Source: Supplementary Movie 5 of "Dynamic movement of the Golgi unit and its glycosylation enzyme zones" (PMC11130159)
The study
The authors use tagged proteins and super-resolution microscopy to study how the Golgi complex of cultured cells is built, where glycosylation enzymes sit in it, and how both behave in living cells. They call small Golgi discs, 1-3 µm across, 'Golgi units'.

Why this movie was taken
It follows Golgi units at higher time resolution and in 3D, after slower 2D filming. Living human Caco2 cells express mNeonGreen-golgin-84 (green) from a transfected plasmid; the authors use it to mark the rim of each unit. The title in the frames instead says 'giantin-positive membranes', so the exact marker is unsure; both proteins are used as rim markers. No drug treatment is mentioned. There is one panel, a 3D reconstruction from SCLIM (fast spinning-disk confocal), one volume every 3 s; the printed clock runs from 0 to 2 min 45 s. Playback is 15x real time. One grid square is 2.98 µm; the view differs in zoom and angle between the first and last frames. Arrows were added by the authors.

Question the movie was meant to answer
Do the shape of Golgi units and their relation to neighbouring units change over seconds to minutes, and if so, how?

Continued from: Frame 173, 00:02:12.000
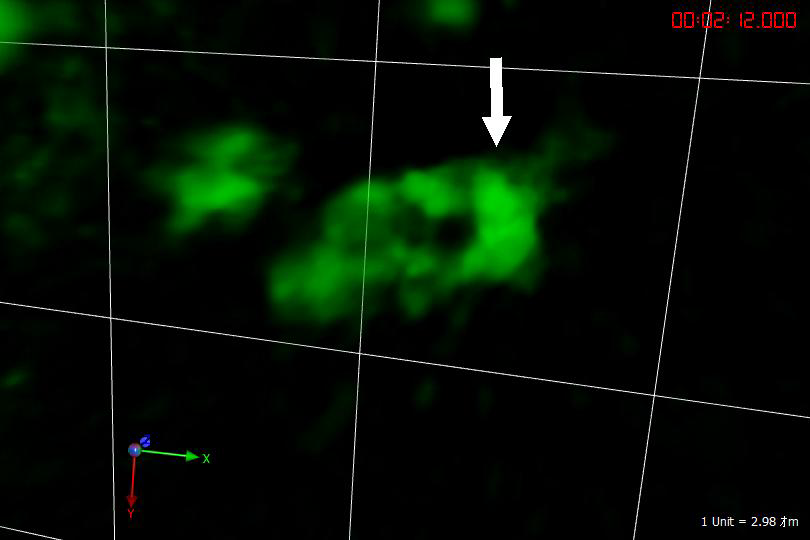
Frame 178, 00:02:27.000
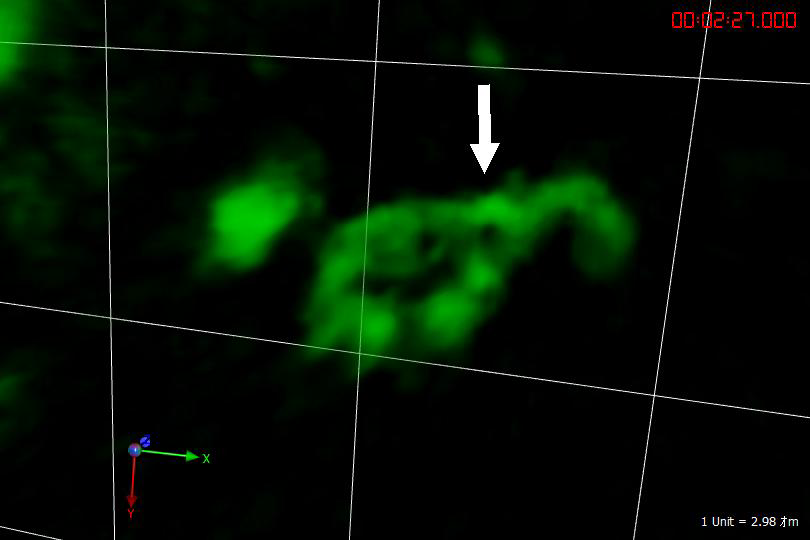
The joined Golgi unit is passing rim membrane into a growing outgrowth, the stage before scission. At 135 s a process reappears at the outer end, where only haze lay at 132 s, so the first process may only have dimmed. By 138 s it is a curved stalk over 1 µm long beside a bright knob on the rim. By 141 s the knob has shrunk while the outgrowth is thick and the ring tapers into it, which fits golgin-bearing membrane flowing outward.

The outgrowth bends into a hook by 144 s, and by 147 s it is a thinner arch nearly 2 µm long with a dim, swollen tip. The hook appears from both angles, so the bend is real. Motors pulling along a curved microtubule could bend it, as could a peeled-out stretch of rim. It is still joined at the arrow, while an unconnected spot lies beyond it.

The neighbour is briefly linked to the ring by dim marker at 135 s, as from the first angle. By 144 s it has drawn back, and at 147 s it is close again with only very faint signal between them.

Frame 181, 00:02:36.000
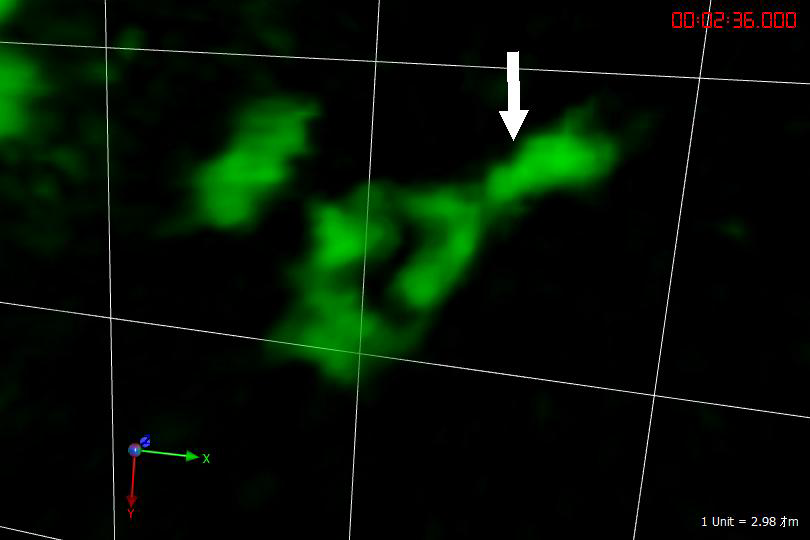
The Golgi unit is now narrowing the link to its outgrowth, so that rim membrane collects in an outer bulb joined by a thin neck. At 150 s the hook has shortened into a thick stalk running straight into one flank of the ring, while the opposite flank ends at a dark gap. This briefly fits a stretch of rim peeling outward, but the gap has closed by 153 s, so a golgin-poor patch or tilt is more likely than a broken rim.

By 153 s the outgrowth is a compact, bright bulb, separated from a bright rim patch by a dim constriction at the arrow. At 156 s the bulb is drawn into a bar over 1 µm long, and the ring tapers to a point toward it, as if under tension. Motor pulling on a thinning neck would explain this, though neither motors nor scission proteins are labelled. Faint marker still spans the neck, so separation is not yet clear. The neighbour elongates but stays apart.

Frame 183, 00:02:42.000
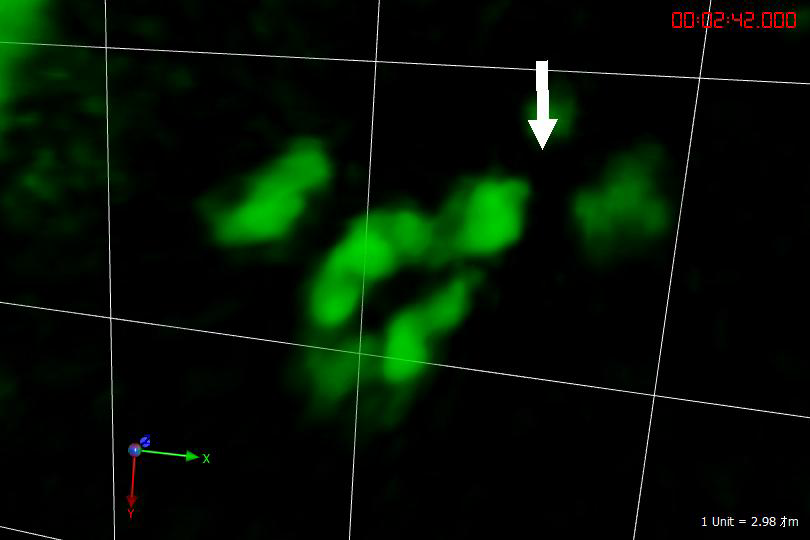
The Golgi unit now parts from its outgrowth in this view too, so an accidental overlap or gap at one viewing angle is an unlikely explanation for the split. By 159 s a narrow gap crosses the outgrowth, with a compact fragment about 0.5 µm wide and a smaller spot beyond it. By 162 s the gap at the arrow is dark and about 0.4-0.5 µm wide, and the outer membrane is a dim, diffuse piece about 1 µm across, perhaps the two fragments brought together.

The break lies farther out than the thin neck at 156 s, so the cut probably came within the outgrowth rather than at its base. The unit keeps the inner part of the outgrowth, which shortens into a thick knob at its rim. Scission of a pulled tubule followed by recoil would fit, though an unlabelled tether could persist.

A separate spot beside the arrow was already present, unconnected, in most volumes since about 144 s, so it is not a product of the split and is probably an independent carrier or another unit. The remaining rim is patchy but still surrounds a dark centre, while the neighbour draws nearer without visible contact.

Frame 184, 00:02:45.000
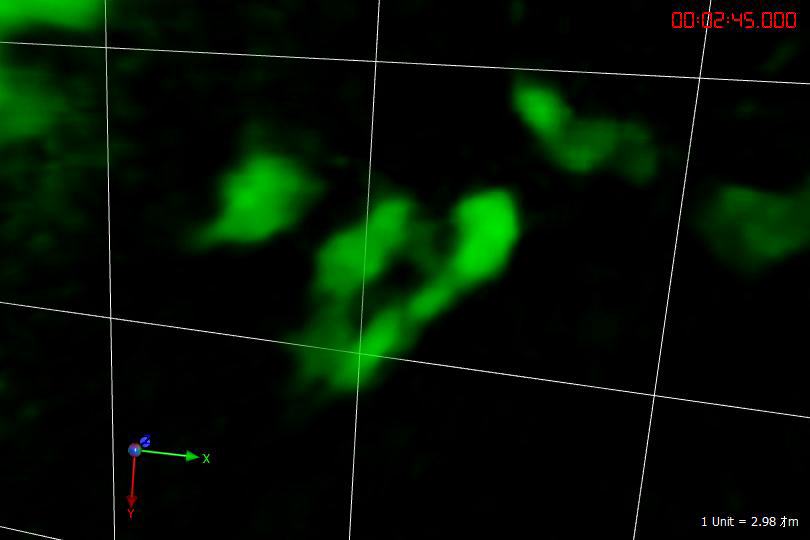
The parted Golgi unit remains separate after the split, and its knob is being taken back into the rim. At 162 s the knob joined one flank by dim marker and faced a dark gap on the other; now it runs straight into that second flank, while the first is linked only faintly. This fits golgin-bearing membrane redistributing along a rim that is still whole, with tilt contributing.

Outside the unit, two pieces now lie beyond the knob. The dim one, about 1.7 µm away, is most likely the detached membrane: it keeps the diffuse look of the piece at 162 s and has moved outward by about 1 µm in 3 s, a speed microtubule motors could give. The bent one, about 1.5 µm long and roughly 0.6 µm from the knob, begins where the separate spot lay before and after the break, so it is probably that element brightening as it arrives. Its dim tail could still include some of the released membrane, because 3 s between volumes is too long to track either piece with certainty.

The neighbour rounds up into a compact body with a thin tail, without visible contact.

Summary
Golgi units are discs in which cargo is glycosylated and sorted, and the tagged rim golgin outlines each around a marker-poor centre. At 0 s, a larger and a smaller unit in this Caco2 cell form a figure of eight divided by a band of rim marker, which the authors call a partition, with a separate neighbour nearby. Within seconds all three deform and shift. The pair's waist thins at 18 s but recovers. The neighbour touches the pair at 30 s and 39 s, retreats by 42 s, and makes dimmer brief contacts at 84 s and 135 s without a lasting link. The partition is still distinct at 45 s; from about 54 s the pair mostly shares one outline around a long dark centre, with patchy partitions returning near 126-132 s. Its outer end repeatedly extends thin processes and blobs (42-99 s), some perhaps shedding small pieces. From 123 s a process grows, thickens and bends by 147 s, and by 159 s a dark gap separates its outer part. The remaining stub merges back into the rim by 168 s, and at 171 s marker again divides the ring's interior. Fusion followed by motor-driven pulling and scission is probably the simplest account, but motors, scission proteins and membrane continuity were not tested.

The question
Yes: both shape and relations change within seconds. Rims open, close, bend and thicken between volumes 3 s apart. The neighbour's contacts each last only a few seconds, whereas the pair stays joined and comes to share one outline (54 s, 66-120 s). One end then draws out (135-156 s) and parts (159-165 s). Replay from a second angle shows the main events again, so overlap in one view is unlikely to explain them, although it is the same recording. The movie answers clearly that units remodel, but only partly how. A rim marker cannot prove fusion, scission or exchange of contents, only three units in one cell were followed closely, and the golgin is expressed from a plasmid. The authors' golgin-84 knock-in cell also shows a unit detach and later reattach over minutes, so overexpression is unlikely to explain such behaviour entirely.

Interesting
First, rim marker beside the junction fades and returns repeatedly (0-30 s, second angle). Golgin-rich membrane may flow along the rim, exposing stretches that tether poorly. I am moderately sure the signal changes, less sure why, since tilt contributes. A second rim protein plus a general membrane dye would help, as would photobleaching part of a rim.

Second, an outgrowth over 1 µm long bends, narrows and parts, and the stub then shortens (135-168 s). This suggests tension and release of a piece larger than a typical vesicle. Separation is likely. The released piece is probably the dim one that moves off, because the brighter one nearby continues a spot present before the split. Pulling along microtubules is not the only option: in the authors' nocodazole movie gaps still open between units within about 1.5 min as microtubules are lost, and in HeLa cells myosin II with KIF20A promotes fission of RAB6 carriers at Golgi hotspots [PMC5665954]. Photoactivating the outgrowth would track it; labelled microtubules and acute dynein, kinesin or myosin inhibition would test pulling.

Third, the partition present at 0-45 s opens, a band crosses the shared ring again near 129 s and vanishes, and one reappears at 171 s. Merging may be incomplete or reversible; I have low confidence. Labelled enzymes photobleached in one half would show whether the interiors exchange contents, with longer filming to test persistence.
....
Exercise directions
Skipping all images, output the listing exactly.

Task answer
Source: Supplementary Movie 5 of "Dynamic movement of the Golgi unit and its glycosylation enzyme zones" (PMC11130159)
The study
The authors use tagged proteins and super-resolution microscopy to study how the Golgi complex of cultured cells is built, where glycosylation enzymes sit in it, and how both behave in living cells. They call small Golgi discs, 1-3 µm across, 'Golgi units'.

Why this movie was taken
It follows Golgi units at higher time resolution and in 3D, after slower 2D filming. Living human Caco2 cells express mNeonGreen-golgin-84 (green) from a transfected plasmid; the authors use it to mark the rim of each unit. The title in the frames instead says 'giantin-positive membranes', so the exact marker is unsure; both proteins are used as rim markers. No drug treatment is mentioned. There is one panel, a 3D reconstruction from SCLIM (fast spinning-disk confocal), one volume every 3 s; the printed clock runs from 0 to 2 min 45 s. Playback is 15x real time. One grid square is 2.98 µm; the view differs in zoom and angle between the first and last frames. Arrows were added by the authors.

Question the movie was meant to answer
Do the shape of Golgi units and their relation to neighbouring units change over seconds to minutes, and if so, how?

Continued from: Frame 173, 00:02:12.000
Frame 178, 00:02:27.000
The joined Golgi unit is passing rim membrane into a growing outgrowth, the stage before scission. At 135 s a process reappears at the outer end, where only haze lay at 132 s, so the first process may only have dimmed. By 138 s it is a curved stalk over 1 µm long beside a bright knob on the rim. By 141 s the knob has shrunk while the outgrowth is thick and the ring tapers into it, which fits golgin-bearing membrane flowing outward.

The outgrowth bends into a hook by 144 s, and by 147 s it is a thinner arch nearly 2 µm long with a dim, swollen tip. The hook appears from both angles, so the bend is real. Motors pulling along a curved microtubule could bend it, as could a peeled-out stretch of rim. It is still joined at the arrow, while an unconnected spot lies beyond it.

The neighbour is briefly linked to the ring by dim marker at 135 s, as from the first angle. By 144 s it has drawn back, and at 147 s it is close again with only very faint signal between them.

Frame 181, 00:02:36.000
The Golgi unit is now narrowing the link to its outgrowth, so that rim membrane collects in an outer bulb joined by a thin neck. At 150 s the hook has shortened into a thick stalk running straight into one flank of the ring, while the opposite flank ends at a dark gap. This briefly fits a stretch of rim peeling outward, but the gap has closed by 153 s, so a golgin-poor patch or tilt is more likely than a broken rim.

By 153 s the outgrowth is a compact, bright bulb, separated from a bright rim patch by a dim constriction at the arrow. At 156 s the bulb is drawn into a bar over 1 µm long, and the ring tapers to a point toward it, as if under tension. Motor pulling on a thinning neck would explain this, though neither motors nor scission proteins are labelled. Faint marker still spans the neck, so separation is not yet clear. The neighbour elongates but stays apart.

Frame 183, 00:02:42.000
The Golgi unit now parts from its outgrowth in this view too, so an accidental overlap or gap at one viewing angle is an unlikely explanation for the split. By 159 s a narrow gap crosses the outgrowth, with a compact fragment about 0.5 µm wide and a smaller spot beyond it. By 162 s the gap at the arrow is dark and about 0.4-0.5 µm wide, and the outer membrane is a dim, diffuse piece about 1 µm across, perhaps the two fragments brought together.

The break lies farther out than the thin neck at 156 s, so the cut probably came within the outgrowth rather than at its base. The unit keeps the inner part of the outgrowth, which shortens into a thick knob at its rim. Scission of a pulled tubule followed by recoil would fit, though an unlabelled tether could persist.

A separate spot beside the arrow was already present, unconnected, in most volumes since about 144 s, so it is not a product of the split and is probably an independent carrier or another unit. The remaining rim is patchy but still surrounds a dark centre, while the neighbour draws nearer without visible contact.

Frame 184, 00:02:45.000
The parted Golgi unit remains separate after the split, and its knob is being taken back into the rim. At 162 s the knob joined one flank by dim marker and faced a dark gap on the other; now it runs straight into that second flank, while the first is linked only faintly. This fits golgin-bearing membrane redistributing along a rim that is still whole, with tilt contributing.

Outside the unit, two pieces now lie beyond the knob. The dim one, about 1.7 µm away, is most likely the detached membrane: it keeps the diffuse look of the piece at 162 s and has moved outward by about 1 µm in 3 s, a speed microtubule motors could give. The bent one, about 1.5 µm long and roughly 0.6 µm from the knob, begins where the separate spot lay before and after the break, so it is probably that element brightening as it arrives. Its dim tail could still include some of the released membrane, because 3 s between volumes is too long to track either piece with certainty.

The neighbour rounds up into a compact body with a thin tail, without visible contact.

Summary
Golgi units are discs in which cargo is glycosylated and sorted, and the tagged rim golgin outlines each around a marker-poor centre. At 0 s, a larger and a smaller unit in this Caco2 cell form a figure of eight divided by a band of rim marker, which the authors call a partition, with a separate neighbour nearby. Within seconds all three deform and shift. The pair's waist thins at 18 s but recovers. The neighbour touches the pair at 30 s and 39 s, retreats by 42 s, and makes dimmer brief contacts at 84 s and 135 s without a lasting link. The partition is still distinct at 45 s; from about 54 s the pair mostly shares one outline around a long dark centre, with patchy partitions returning near 126-132 s. Its outer end repeatedly extends thin processes and blobs (42-99 s), some perhaps shedding small pieces. From 123 s a process grows, thickens and bends by 147 s, and by 159 s a dark gap separates its outer part. The remaining stub merges back into the rim by 168 s, and at 171 s marker again divides the ring's interior. Fusion followed by motor-driven pulling and scission is probably the simplest account, but motors, scission proteins and membrane continuity were not tested.

The question
Yes: both shape and relations change within seconds. Rims open, close, bend and thicken between volumes 3 s apart. The neighbour's contacts each last only a few seconds, whereas the pair stays joined and comes to share one outline (54 s, 66-120 s). One end then draws out (135-156 s) and parts (159-165 s). Replay from a second angle shows the main events again, so overlap in one view is unlikely to explain them, although it is the same recording. The movie answers clearly that units remodel, but only partly how. A rim marker cannot prove fusion, scission or exchange of contents, only three units in one cell were followed closely, and the golgin is expressed from a plasmid. The authors' golgin-84 knock-in cell also shows a unit detach and later reattach over minutes, so overexpression is unlikely to explain such behaviour entirely.

Interesting
First, rim marker beside the junction fades and returns repeatedly (0-30 s, second angle). Golgin-rich membrane may flow along the rim, exposing stretches that tether poorly. I am moderately sure the signal changes, less sure why, since tilt contributes. A second rim protein plus a general membrane dye would help, as would photobleaching part of a rim.

Second, an outgrowth over 1 µm long bends, narrows and parts, and the stub then shortens (135-168 s). This suggests tension and release of a piece larger than a typical vesicle. Separation is likely. The released piece is probably the dim one that moves off, because the brighter one nearby continues a spot present before the split. Pulling along microtubules is not the only option: in the authors' nocodazole movie gaps still open between units within about 1.5 min as microtubules are lost, and in HeLa cells myosin II with KIF20A promotes fission of RAB6 carriers at Golgi hotspots [PMC5665954]. Photoactivating the outgrowth would track it; labelled microtubules and acute dynein, kinesin or myosin inhibition would test pulling.

Third, the partition present at 0-45 s opens, a band crosses the shared ring again near 129 s and vanishes, and one reappears at 171 s. Merging may be incomplete or reversible; I have low confidence. Labelled enzymes photobleached in one half would show whether the interiors exchange contents, with longer filming to test persistence.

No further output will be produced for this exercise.